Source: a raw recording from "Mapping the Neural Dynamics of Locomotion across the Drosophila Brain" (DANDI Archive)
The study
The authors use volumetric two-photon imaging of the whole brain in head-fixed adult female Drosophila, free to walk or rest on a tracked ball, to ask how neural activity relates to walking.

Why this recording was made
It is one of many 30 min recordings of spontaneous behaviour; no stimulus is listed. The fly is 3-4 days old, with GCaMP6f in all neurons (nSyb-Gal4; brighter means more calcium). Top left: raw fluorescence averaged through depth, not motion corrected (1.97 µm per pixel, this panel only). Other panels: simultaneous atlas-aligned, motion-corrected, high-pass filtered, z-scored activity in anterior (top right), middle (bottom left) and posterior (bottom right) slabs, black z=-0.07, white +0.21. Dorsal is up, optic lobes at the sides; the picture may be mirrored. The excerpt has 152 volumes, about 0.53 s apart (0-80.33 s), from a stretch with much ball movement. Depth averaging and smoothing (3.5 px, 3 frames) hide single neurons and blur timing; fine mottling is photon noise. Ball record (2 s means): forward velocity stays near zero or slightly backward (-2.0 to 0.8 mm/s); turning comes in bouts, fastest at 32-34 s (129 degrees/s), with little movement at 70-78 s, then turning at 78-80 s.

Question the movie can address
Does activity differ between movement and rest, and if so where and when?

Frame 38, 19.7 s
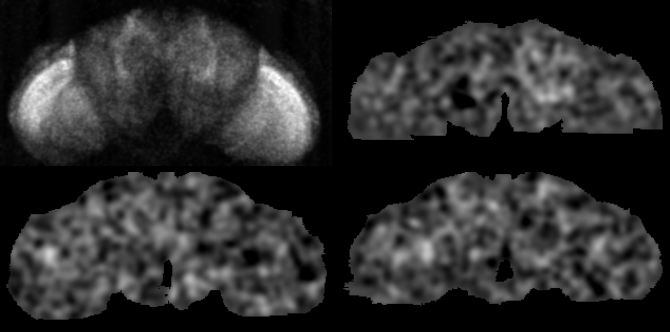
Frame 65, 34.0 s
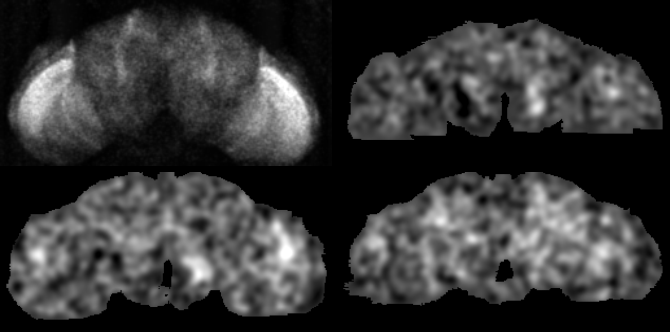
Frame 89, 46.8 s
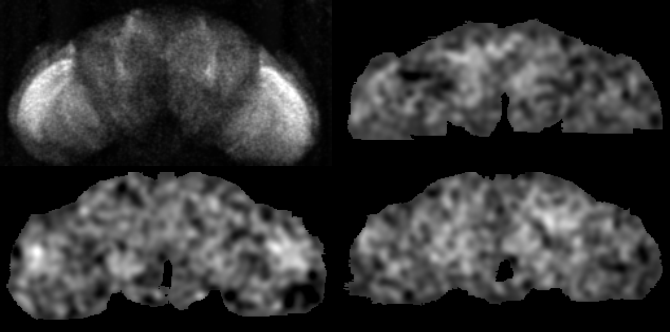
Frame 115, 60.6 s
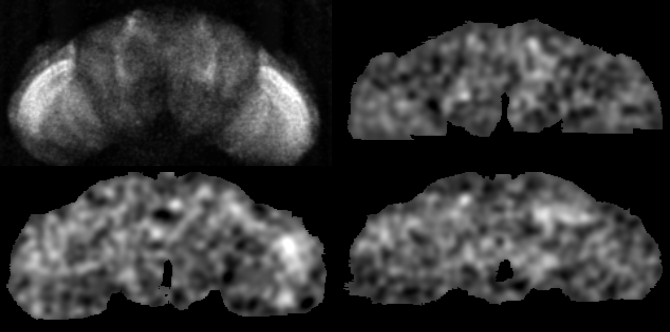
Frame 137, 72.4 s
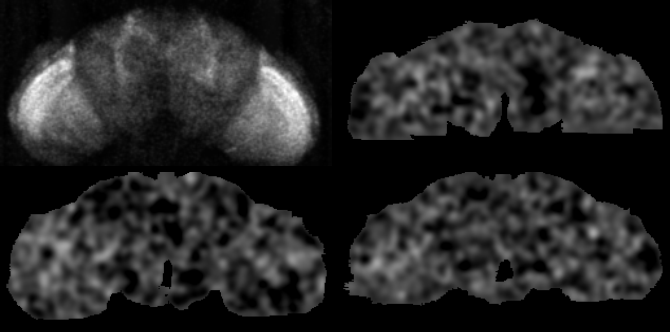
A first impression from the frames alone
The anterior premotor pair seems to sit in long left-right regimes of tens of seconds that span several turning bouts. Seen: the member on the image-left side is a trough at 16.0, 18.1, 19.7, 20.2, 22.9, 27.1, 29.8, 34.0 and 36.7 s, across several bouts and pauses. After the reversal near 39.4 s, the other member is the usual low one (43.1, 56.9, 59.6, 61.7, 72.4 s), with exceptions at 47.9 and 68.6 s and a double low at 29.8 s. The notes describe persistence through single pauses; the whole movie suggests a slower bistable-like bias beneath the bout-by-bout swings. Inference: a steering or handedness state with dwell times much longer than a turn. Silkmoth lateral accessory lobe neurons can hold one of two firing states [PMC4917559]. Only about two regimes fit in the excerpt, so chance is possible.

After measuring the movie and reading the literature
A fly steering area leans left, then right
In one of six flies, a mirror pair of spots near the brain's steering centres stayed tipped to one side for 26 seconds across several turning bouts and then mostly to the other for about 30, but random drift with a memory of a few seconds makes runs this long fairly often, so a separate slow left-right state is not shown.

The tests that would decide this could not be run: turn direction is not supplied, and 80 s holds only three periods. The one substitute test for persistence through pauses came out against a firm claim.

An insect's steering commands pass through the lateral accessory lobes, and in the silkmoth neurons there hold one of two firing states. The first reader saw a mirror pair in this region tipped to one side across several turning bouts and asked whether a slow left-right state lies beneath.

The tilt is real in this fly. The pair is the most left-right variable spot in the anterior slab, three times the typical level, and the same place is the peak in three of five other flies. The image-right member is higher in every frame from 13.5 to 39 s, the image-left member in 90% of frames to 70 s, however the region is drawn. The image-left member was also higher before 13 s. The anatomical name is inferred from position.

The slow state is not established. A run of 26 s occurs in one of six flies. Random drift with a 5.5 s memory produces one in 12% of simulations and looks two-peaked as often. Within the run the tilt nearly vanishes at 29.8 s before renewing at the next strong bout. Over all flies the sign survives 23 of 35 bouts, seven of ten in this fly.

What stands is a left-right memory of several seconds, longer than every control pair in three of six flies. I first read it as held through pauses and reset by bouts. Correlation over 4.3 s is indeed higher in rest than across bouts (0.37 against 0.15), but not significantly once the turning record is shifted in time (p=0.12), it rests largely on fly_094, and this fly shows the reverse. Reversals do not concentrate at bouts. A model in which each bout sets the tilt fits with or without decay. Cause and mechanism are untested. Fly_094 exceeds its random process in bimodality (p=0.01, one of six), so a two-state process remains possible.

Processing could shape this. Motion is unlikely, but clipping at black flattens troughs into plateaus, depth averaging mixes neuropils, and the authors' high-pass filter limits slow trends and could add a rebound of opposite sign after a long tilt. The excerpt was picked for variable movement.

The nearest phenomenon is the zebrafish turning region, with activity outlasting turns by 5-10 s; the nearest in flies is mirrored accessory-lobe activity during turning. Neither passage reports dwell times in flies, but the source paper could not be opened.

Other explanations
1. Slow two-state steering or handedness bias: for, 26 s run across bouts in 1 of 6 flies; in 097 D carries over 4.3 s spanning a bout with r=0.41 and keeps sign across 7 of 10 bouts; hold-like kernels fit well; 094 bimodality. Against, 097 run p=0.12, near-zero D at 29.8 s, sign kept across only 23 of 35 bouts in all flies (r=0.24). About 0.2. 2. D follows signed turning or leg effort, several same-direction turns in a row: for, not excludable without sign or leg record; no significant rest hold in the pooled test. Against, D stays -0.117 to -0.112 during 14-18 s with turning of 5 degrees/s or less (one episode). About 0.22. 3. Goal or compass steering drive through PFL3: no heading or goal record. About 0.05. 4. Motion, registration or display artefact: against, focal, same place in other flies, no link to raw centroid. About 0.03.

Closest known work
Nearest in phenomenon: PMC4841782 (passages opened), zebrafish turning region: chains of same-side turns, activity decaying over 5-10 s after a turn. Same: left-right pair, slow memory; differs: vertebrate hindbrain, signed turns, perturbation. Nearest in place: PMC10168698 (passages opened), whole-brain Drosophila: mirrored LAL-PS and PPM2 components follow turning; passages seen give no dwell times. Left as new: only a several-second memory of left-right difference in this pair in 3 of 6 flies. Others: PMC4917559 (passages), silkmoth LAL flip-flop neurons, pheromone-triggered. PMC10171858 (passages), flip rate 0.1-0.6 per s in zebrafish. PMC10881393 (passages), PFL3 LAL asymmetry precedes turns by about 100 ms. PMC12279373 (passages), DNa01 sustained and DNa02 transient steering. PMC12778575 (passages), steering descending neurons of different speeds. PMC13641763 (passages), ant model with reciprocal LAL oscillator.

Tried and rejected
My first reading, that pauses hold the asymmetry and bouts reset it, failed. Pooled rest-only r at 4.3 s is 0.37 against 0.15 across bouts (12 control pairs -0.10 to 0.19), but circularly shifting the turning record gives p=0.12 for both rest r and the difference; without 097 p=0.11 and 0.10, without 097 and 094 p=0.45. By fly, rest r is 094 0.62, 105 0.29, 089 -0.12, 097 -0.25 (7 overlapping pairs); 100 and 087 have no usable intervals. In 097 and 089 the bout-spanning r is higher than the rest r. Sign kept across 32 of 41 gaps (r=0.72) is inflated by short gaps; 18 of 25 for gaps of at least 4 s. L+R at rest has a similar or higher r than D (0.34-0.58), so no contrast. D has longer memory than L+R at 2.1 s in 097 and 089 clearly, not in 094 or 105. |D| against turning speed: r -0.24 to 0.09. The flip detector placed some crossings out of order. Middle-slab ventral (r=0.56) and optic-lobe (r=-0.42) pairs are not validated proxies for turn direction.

● YOUR TASK: Starting with the first line above and ending with the line that holds "Why this recording was made", restate each line word for word and add nothing else.

● YOUR RESPONSE:
Source: a raw recording from "Mapping the Neural Dynamics of Locomotion across the Drosophila Brain" (DANDI Archive)
The study
The authors use volumetric two-photon imaging of the whole brain in head-fixed adult female Drosophila, free to walk or rest on a tracked ball, to ask how neural activity relates to walking.

Why this recording was made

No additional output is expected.